The Next Platform Mocked Nvidia: "Even Nvidia Can’t Get Enough H100s For Its Supercomputer" (NVDA)

Re: today's earnings release, as the analysts say on the conference calls, "Great quarter, guys."

The two key takeaways: growth in data center (mainly AI chips) revenue from $3.62 billion in the fourth quarter of 2023 to the just-reported $18.4 billion for Q4, 2024.

Secondly: profit margins are approaching those of software publishers or designers like ARM (okay, that's hyperbole, software and ARM can tag 90%+) 76.0% in Q4 '24 vs. 63.3% in Q4 '23.

That combination of incredibly fast top-line growth and expanding margins resulted in this little line: 
"GAAP earnings per diluted share was $4.93, up 33% from the previous quarter and up 765% from a year ago."
"Great quarter, guys."
And from TheNextPlatform, February 15:
 
Half Eos’d: Even Nvidia Can’t Get Enough H100s For Its Supercomputer

UPDATED: Getting your hands on an Nvidia “Hopper” H100 GPU is probably the most difficult thing in the world right now. And even the company that makes them is having to parcel them out carefully for its own internal uses, to the point where it looks like half of the Eos supercomputer that Nvidia was showing off last November running the MLPerf benchmarks was repurposed for some other machine, leaving the Eos machine that Nvidia is bragging about today in its original configuration but half of its peak.

It’s a weird time in the AI datacenter these days.

Apropos of nothing, Nvidia put out a blog and a video describing the Eos machine in what it considers detail to the regular press but which we think of as a coloring book version that comes with black, green, and yellow crayon, like the menus for the kids at Cracker Barrel.

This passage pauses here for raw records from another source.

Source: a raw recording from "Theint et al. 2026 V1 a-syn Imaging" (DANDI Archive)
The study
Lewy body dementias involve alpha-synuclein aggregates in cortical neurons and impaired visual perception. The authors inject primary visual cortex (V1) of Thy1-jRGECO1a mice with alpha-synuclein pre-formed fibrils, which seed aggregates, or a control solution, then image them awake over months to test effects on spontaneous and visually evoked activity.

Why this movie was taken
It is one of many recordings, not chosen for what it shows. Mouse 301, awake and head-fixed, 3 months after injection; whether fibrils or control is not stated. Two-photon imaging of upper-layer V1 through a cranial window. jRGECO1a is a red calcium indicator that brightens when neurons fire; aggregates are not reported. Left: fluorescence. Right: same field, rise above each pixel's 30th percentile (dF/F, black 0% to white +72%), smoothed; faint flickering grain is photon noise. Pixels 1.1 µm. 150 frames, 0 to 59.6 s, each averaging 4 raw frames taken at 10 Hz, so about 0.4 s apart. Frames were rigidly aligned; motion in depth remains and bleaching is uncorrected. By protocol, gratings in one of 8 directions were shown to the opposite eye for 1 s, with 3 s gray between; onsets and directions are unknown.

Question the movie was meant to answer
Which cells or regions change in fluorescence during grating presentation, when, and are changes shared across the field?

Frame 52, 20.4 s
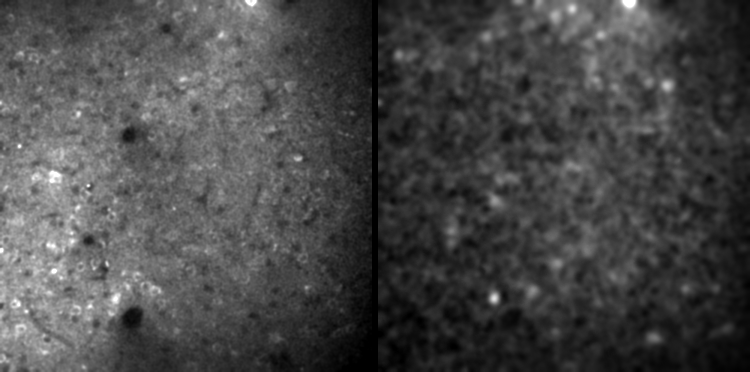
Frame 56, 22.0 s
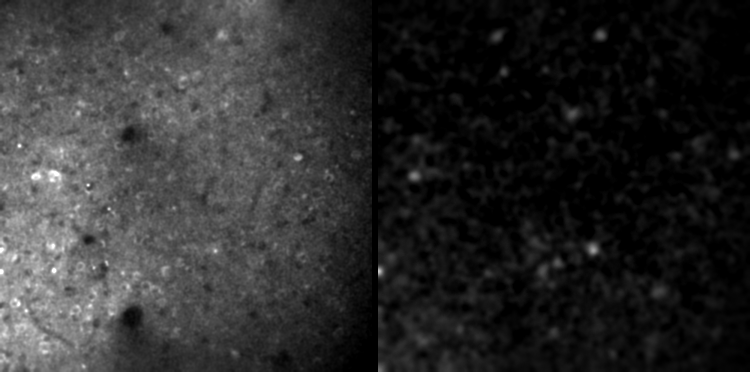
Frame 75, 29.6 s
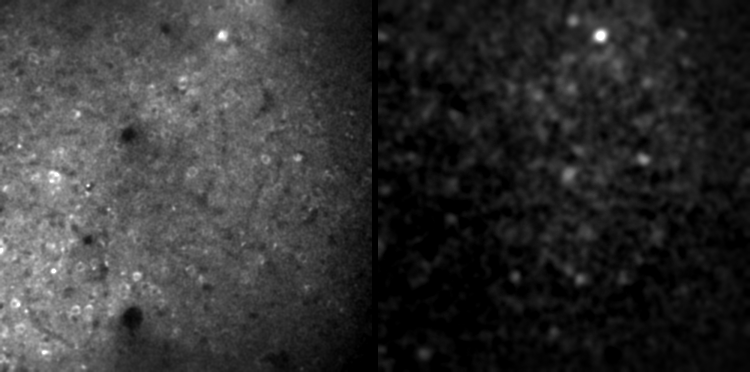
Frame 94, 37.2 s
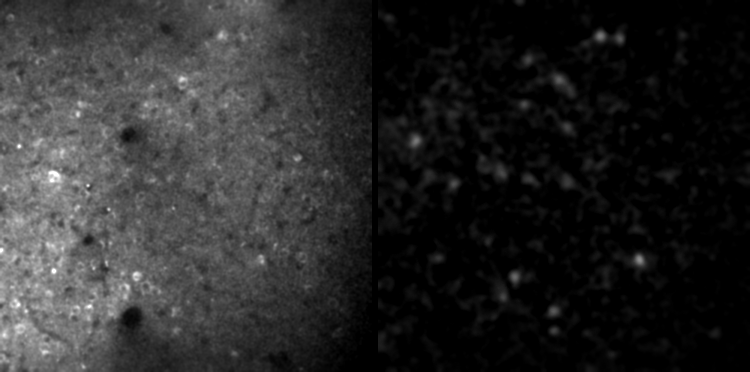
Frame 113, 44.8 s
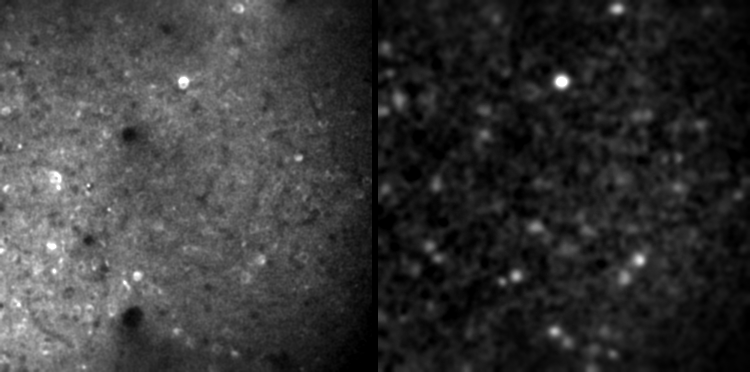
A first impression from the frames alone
A neuron fires late in the cycle, before the next shared rise, and only from the middle of the recording. Seen: this soma is very bright at 27.2, 35.6, 43.2 to 44.0 and 47.6 s, fires at 31.2 s and is weak at 23.2 s, while neuropil is mostly low. These are phases of about 3.2 to 4.0 s, distinct from both the shared response and the 2.4 s set. It was not noted as active in the first five cycles and it skips some later ones. The neuron by the lower vessel joins at 27.2 and 43.2 s. Inference: with a fixed 4 s interval the next grating is predictable, so firing before it could be temporal expectation, or one link in a sequence of cells tiling the gray period. A very slow rebound, movement, or spontaneous bursts that happened to fall there are simpler explanations.

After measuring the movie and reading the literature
A neuron firing as the grating ends
One neuron in a mouse's visual cortex fired at nearly the same moment of the 4 s stimulus cycle on eight trials in a row, and comparison with two other mice puts that moment near the end of each grating, so it is probably not firing in expectation of the next one.

The neuron is real. A ring-shaped soma beside the upper vessel brightens by as much as 115%, and from 19 to 48 s it does so in 8 of 15 cycles, all consecutive and at nearly the same moment, the first being a weak bump. A soma by the lower vessel joins on several. The tissue around the cell stays in register, so it did not drift into focus. It is not wholly silent otherwise: only 10 of its 18 bright frames fall at this phase.

What does not hold is the clock. The first reader took the broad brightening of the field as the grating response. Onsets are not in the file, and running and pupil are not available, so the decisive tests cannot be run. But onsets leave a trace: with eight directions in repeating order, the pattern of active cells should resemble that of eight trials earlier only while cells report direction. It does so at one phase in 4 of 4 grating movies and in 0 of 2 black-screen movies, and random halves of the cells agree in 289 of 300 draws. Counted from the start of recording, the pattern matches two of three other mice, and in this movie only around 2 s in the cycle. The neuron peaks about 1 s later, near the end of a 1 s grating, about 3 s before the next response.

So a late or OFF response is the best reading, and expectation is unlikely. Onset is still inferred. The effect in this mouse is the weakest of four, a coarser analysis missed it, a shift of four trials fits one mouse equally well, and the 1-month mouse does not match.

Why the run lasts eight trials is untested. Eight other cells of this phase were active in 29 of 64 cell-trials inside it and 8 of 56 outside, but the boundary is not sharp. Image stability falls in the frames when the neuron fires, even with cells masked, so movement or arousal is a serious candidate.

Could processing make this? Four-frame averaging gives exactly ten frames per 4 s cycle, so it cannot create a beat, but it blurs ON from OFF. Rigid alignment leaves depth motion. A one-minute excerpt shows one spell only, and the cell was selected by eye.

Nearest in print, V1 cells active about 300 ms after gray onset, and untrained ramps before the next stimulus, are described (PMC10849505); a recent study attributes such ramps to relaxation from stimulus responses (PMC13496207). The source paper could not be opened. What is left as new is one unexplained eight-trial run in one cell.

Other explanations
1. Temporal expectation of the next grating: about 5%. For: tight 4 s spacing. Against: fires about 3 s before the next direction-specific response; stops although stimulation continues.
2. Late-sustained or slow ON response rather than a true OFF response: about 30%, inside the 70% above. 0.4 s frames and indicator kinetics cannot separate them; the rise is small at 26.8 s (about 0.2) and large at 27.2 s.
3. Link in a sequence tiling the interval: about 10%. Locked cells cluster at three phases (evoked, about +1 s, +2 to +3 s) rather than evenly, but three clusters are not a formal test.
4. Movement-linked bursts: about 15% as the sole cause, and a leading candidate for the gate. For: image stability falls when A fires even with cells masked (r=-0.38; -0.64 in late-phase frames). Against as sole cause: eight events at one phase of a 4 s cycle; mean stability is not lower at phase 3.2-3.6 s. Movement time-locked to gratings is not excluded.
5. Spontaneous bursts by chance: about 5%. p=0.007 is uncorrected and the cell was chosen by eye.
6. Focus drift: under 5%.
Direction tuning: the eight active trials are eight consecutive slots, hence all directions if the 8-trial repeat holds, and 7 of those slots are silent on their other showing in the clip.

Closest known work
Nearest: PMC10849505 (opened, passages). Mouse V1 L2/3, gratings. A subpopulation is activated about 300 ms after gray onset; another ramps toward the next sequence but is present at baseline and unchanged by training. Same: cells active soon after stimulus end, and anticipation-like activity that needs no learning. Differs: 250 ms elements, 800 ms gray, trial averages. Left as new: only the run of 8 consecutive active trials in one cell, which is untested as to cause.
PMC13496207 (opened, opening and passages): pre-stimulus ramps in medial visual and parietal cortex reflect relaxation from stimulus responses, not prediction. Same question with the controls this movie lacks. Differs: areas PM and PPC, 0.2 s audio-visual stimuli, shorter intervals.
PMC4537103 (opened, passages): a grating flash evokes early and long-delayed V1 responses, the latter lasting about 2 s. Resembles the late-gray shared rise. Differs: flashes, not 1 s drifting gratings.
PMC9512619 (opened, passages): fidgets affect about 47% of visual cortical neurons; relevant to the movement rival.
PMC6296521 (opened, passages): multiunit V1 at 1-7 s intervals; no matching cell type in the passages read.

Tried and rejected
Light leak as a timing marker: vessel-core brightness follows the field, not usable. Aligning mean field brightness across mice by recording time: weak (p=0.046 for four, 0.063 for three); aligning mean cell activity failed (p=0.16, 0.42). Coarse-window lag analysis missed the effect in this movie; frame-level phases found it. Simple group gating: direction of effect present, block position not sharp. Finding the same cell in black-screen movies: fields do not match. First segmentation ran out of memory.

The Eos machine was discussed as part of the Hopper GPU accelerator launch in March 2022, was installed later that year, and made it into the Number 9 position on the Top500 supercomputer rankings when the High Performance LINPACK benchmark was certified in a run for the November 2023 list.

The latest MLPerf machine learning benchmark for datacenter training and inference test was also unveiled at this time, and Nvidia bragged about having a machine with 10,752 H100 GPUs all lashed together with 4000 Gb/sec Quantum-2 NDR InfiniBand interconnects and called this the Eos system.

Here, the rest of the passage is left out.